Tritium-labeled poly- l-lysine dendrimers displaying 8 or 16 surface lysines have been capped with benzene sulfonate (BS), benzene disulfonate (BDS), or succinate (Succ) groups, and the intravenous pharmacokinetics and disposition profiles of the resulting dendrimers (Lys(8)(BS)(16), Lys(16)(BS)(32), Lys(16)(BDS)(32), Lys(16)(Succ)(32)) have been evaluated. Lys(16)(Succ)(32) was rapidly removed from the plasma primarily via renal elimination. Lys(16)(BS)(32) and Lys(16)(BDS)(32) were opsonized, resulting in more prolonged plasma elimination kinetics and increased uptake by the liver. Data obtained at higher doses suggested some evidence of nonlinear pharmacokinetics. Lys(8)(BS)(16) had reduced affinity for plasma proteins and was cleared more rapidly than the larger Lys(16)(BS)(32) or Lys(16)(BDS)(32) dendrimers. Lys(8)(BS)(16) and Lys(16)(BS)(32) were metabolized in vivo, resulting in the production of a low molecular weight species (possibly the cleavage product Lys(BS) (2)) that was extensively renally eliminated and accounted for almost all of the radioactivity recovered in urine ( approximately 20-45% of administered (3)H). In contrast, only 3-5% of the administered (3)H was recovered in the urine of rats administered Lys(16)(BDS)(32), suggesting increased resistance to in vivo degradation.
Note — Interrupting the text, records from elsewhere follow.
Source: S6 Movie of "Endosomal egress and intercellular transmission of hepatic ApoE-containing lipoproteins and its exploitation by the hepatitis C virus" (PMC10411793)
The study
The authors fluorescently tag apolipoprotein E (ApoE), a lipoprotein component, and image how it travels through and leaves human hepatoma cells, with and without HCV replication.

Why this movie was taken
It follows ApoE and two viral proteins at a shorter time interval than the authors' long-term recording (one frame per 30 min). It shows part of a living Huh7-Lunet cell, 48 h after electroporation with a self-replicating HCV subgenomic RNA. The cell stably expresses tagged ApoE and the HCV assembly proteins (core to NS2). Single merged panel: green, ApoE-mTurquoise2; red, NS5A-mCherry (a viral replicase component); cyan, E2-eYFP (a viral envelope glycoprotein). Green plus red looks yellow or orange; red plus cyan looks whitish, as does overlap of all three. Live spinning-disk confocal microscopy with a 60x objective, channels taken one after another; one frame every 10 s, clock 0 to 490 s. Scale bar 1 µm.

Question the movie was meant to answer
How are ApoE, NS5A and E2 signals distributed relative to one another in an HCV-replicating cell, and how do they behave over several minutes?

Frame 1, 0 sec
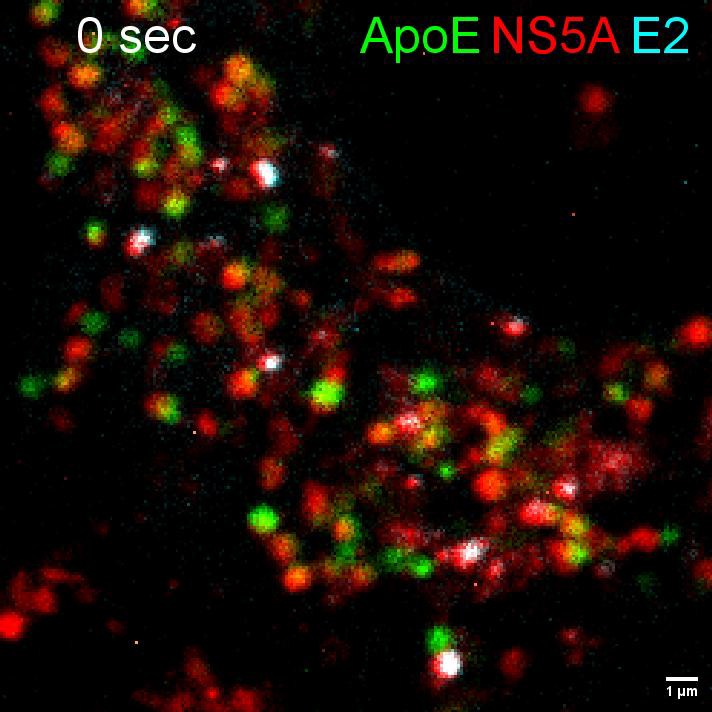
This hepatoma cell copies HCV RNA and also makes lipoprotein components. From other work, NS5A sits on ER-derived double-membrane vesicles, where the RNA is replicated, and at lipid droplets, where it helps deliver RNA for assembly. E2 is an ER-anchored glycoprotein that enters the envelope as particles bud. ApoE enters the ER lumen, is secreted on lipoproteins and associates with infectious HCV particles. Because the replicon lacks structural genes, the stably expressed core-to-NS2 proteins supply the assembly machinery. The movie asks whether ApoE, NS5A and E2 share compartments, and whether they stay or travel together over minutes.

At the start, NS5A is spread through the cytoplasm in many puncta, mostly 1 µm or less across, and in dimmer patches, consistent with established replication. ApoE occupies numerous puncta: some overlap NS5A, others abut it, and several carry little NS5A. E2 is more restricted, with a few intense foci that coincide with or adjoin NS5A over a faint haze, probably ER. One such focus touches an ApoE punctum near the lower edge of the cell. In the merge, whitish foci may or may not include ApoE. Overlap at this resolution suggests shared or apposed compartments, not binding, and one frame cannot show whether these associations last.

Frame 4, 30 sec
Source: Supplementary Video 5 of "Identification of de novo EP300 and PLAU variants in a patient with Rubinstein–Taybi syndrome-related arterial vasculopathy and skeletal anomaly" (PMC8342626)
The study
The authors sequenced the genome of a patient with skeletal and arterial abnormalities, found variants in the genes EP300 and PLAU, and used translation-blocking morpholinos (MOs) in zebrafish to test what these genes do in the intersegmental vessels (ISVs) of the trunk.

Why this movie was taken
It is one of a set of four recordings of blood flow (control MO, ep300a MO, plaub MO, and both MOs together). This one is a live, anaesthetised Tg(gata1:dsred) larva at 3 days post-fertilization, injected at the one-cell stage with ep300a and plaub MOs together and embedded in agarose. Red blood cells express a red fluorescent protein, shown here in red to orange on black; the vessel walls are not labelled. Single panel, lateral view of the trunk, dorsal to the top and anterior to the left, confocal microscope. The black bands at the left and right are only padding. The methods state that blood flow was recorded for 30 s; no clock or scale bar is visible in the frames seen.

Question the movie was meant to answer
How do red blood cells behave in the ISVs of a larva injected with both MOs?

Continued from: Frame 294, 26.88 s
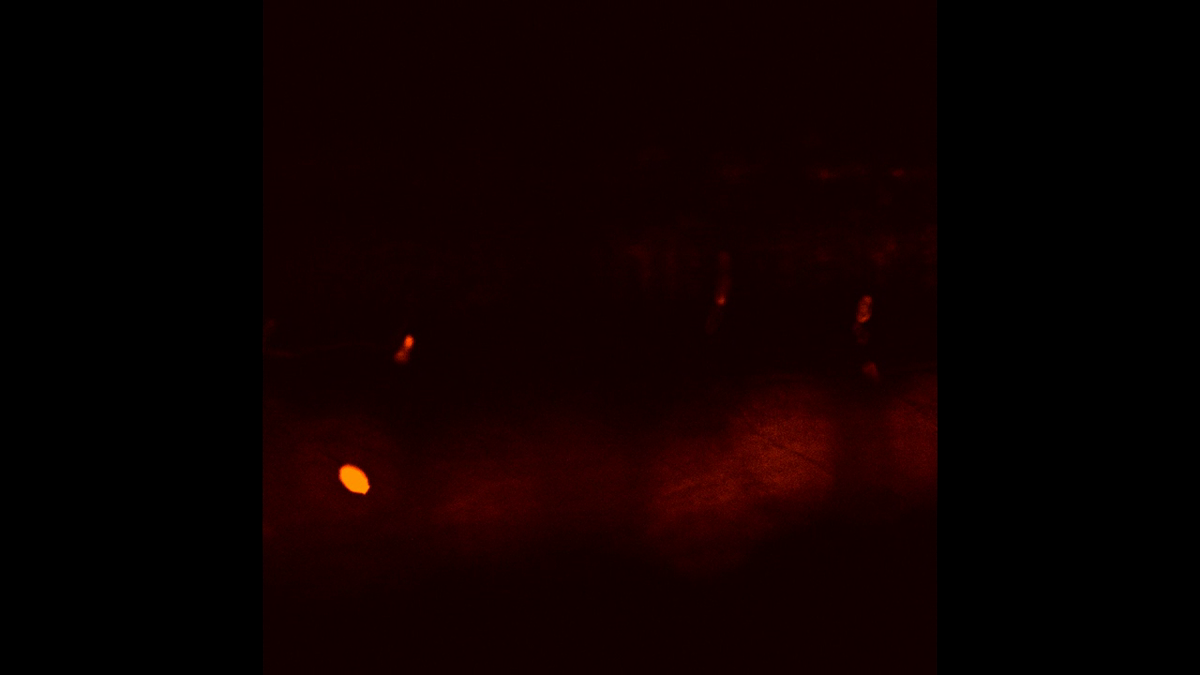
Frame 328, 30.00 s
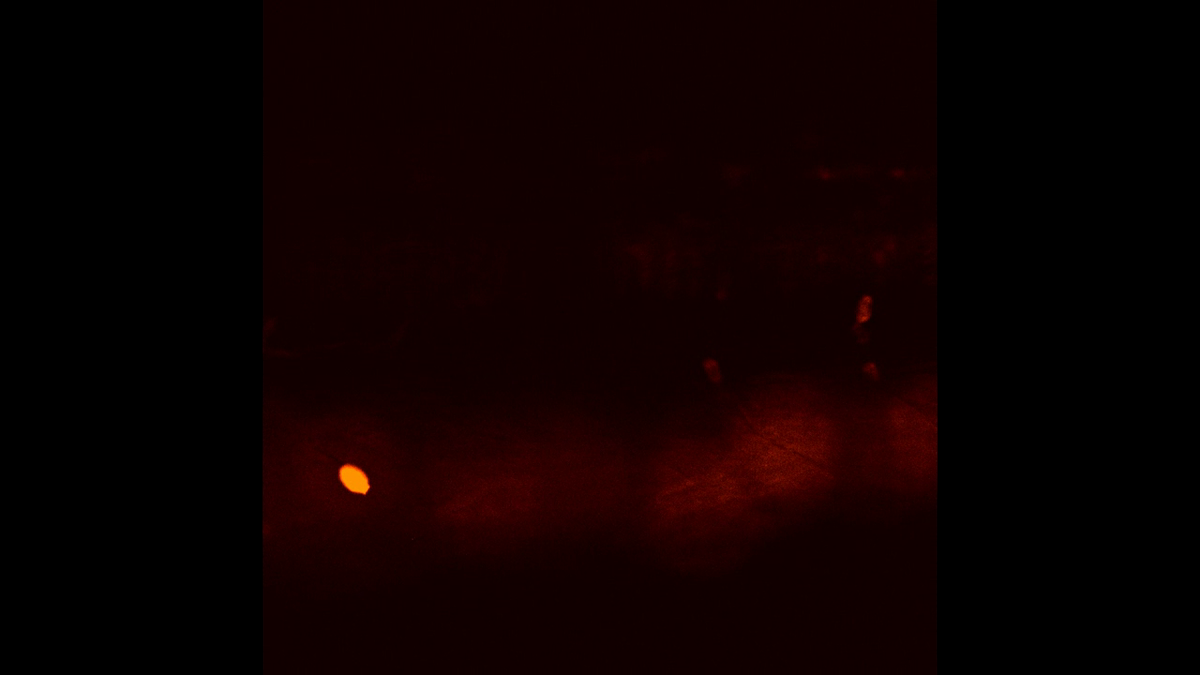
The anterior ISV abruptly resumes dorsal flow. Its nearly stationary erythrocyte climbs half a cell length by 27.43 s, then rises past the tailward turn and dims. A second enters by 27.89 s and rises at roughly four cell lengths per second, then slows near 29.4 s; both have faded near the back by 30 s. The high resistance I inferred was therefore reversible, if present: a lodged cell may have freed, or arterial drive returned.

The nearer posterior ISV follows, its column quickening from about one to nearly two cell lengths per second after 28.4 s. This fits an arterial gain passed on through the dorsal longitudinal vessel, although it is only one instance. Two cells reach the usual turn in succession, and the first fades there.

The most posterior ISV stays stalled for all 30 s. A further ISV should lie midway between the anterior and nearer posterior vessels, which are two segment lengths apart, yet no red cell crosses that segment at any time. This larva therefore shows sparse, fluctuating flow in two ISVs, arrest in a third and no visible cells where a fourth is expected. One larva cannot show that the morpholinos caused this.

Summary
In the trunk of this double-morphant larva, the dorsal aorta should feed arterial ISVs, which connect through the dorsal longitudinal vessels to venous ISVs that drain to the cardinal vein. DsRed-labelled erythrocytes reveal different states in ISVs only a few segments apart. The anterior ISV, probably arterial, carries sparse single cells dorsally in bursts. It is paused until about 2.1 s, slows at about 4.7–5.5 and 6.4–7.7 s, restarts each time, and passes its fastest cell, at about five cell lengths per second, at 13.2–13.9 s. It then holds one nearly stationary cell from about 15 to 27 s and abruptly resumes flow by 27.9 s. Faint cells move from its top tailward along the dorsal longitudinal vessel into the nearer posterior ISV, two segments away, so these two are probably in series. That posterior ISV, probably venous, drains cells ventrally throughout, at about one cell length per second on average. It quickens after 10.4 s, slows to about a third to half a cell length per second between 17 and 19 s, recovers by 20.6 s, slows again at about 26–27 s and quickens after 28.4 s. The most posterior ISV holds the same cells in place for all 30 s, and no red cell appears in the segment between the two working ISVs, where another ISV is expected. Defocused bodies move tailward along the aorta, including while the anterior ISV is nearly stopped, and weak texture below them drifts slowly headward, as venous return would.

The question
Red cells in this larva still pass through ISVs, but they are sparse, mostly in single file, slow and irregular; one ISV is arrested and another shows no cells. Progress shows in the anterior ISV at 2.4–4.5 s, 8.4–12 s and after 27 s, and in the nearer posterior ISV at 6.33–7.52 and 20–30 s. The arrested cells match between 0.00 and 30.00 s. In the control recording from the same study, every ISV in view carries a nearly continuous stream, at roughly ten or more cell lengths per second by a coarse estimate, and no pause of seconds is evident. ISV flow in the ep300a and plaub larvae lies between: most vessels are slower than control, but the ISVs in clear view still carry cells. The comparison therefore fits a stronger defect with both morpholinos. It rests on one larva each, so it cannot give frequency or prove cause; anaesthesia, mounting or general morpholino toxicity could contribute. Unlabelled walls also hide whether lumens are narrowed, blocked or disconnected.

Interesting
First, the most posterior ISV stays stalled while its neighbours restart, and an expected ISV shows no cells. This suggests local blocks or missing connections, though balanced pressures at the two ends of a vessel could also hold cells still. I am confident of the arrest, not its cause; the empty segment could also hold a plasma-only vessel. Crossing to an endothelial reporter and injecting fluorescent dextran would show lumen continuity and plasma flow.

Second, the anterior ISV pauses for up to about 12 s and then restarts. Aortic cells slow with it at about 5 s, but keep moving during the long pause, so local resistance, perhaps a temporarily lodged cell, probably dominates then. The venous ISV sometimes follows the anterior one, as vessels in series would, but it also recovered near 20 s without it, so it must have another supply. One arterial ISV in the plaub recording also pauses for about 2 s, so pausing is not unique to this larva. Simultaneous heart and trunk imaging would separate these causes.

Third, successive erythrocytes tilt, narrow or brighten at the same levels, so the lumen bends or slopes in depth. ISVs in the control recording follow a similar S-shaped course, so this is probably normal anatomy rather than a defect. Three-dimensional imaging of labelled ISVs would show whether the lumen is also narrowed there.

The plasma clearance, distribution, and metabolic profiles of lysine dendrimers are therefore significantly influenced by the structure and charge of the capping groups. In particular, larger arylsulfonate-capped lysine dendrimers are rapidly opsonized and initially cleared from the plasma by the reticuloendothelial organs. The degree of metabolism is subsequently dictated by the nature of the surface capping group with BDS surfaces seemingly more resistant to breakdown. In contrast, smaller arylsulfonate-capped dendrimers are less readily opsonized and phagocytozed but are metabolically labile, and succinate-capped dendrimers are rapidly eliminated by the kidneys.
带有8个或16个表面赖氨酸的氚标记聚-L-赖氨酸树枝状聚合物已用苯磺酸盐(BS)、苯二磺酸盐(BDS)或琥珀酸盐(Succ)基团进行封端,并对所得树枝状聚合物(Lys(8)(BS)(16)、Lys(16)(BS)(32)、Lys(16)(BDS)(32)、Lys(16)(Succ)(32))的静脉药代动力学和处置情况进行了评估。Lys(16)(Succ)(32)主要通过肾脏清除迅速从血浆中去除。Lys(16)(BS)(32)和Lys(16)(BDS)(32)被调理素化,导致血浆清除动力学延长,肝脏摄取增加。在较高剂量下获得的数据表明存在一些非线性药代动力学的证据。Lys(8)(BS)(16)对血浆蛋白的亲和力降低,比更大的Lys(16)(BS)(32)或Lys(16)(BDS)(32)树枝状聚合物清除得更快。Lys(8)(BS)(16)和Lys(16)(BS)(32)在体内代谢,产生一种低分子量物质(可能是裂解产物Lys(BS)(2)),该物质被广泛经肾脏清除,几乎占尿液中回收放射性的全部(约占给药(3)H的20 - 45%)。相比之下,给予Lys(16)(BDS)(32)的大鼠尿液中仅回收了3 - 5%的给药(3)H,表明其对体内降解的抵抗力增强。因此,赖氨酸树枝状聚合物的血浆清除、分布和代谢情况受到封端基团的结构和电荷的显著影响。特别是,较大的芳基磺酸盐封端的赖氨酸树枝状聚合物迅速被调理素化,并最初由网状内皮器官从血浆中清除。随后的代谢程度由表面封端基团的性质决定,BDS表面似乎对分解更具抵抗力。相比之下,较小的芳基磺酸盐封端的树枝状聚合物较不易被调理素化和吞噬,但代谢不稳定,而琥珀酸盐封端的树枝状聚合物则迅速被肾脏清除。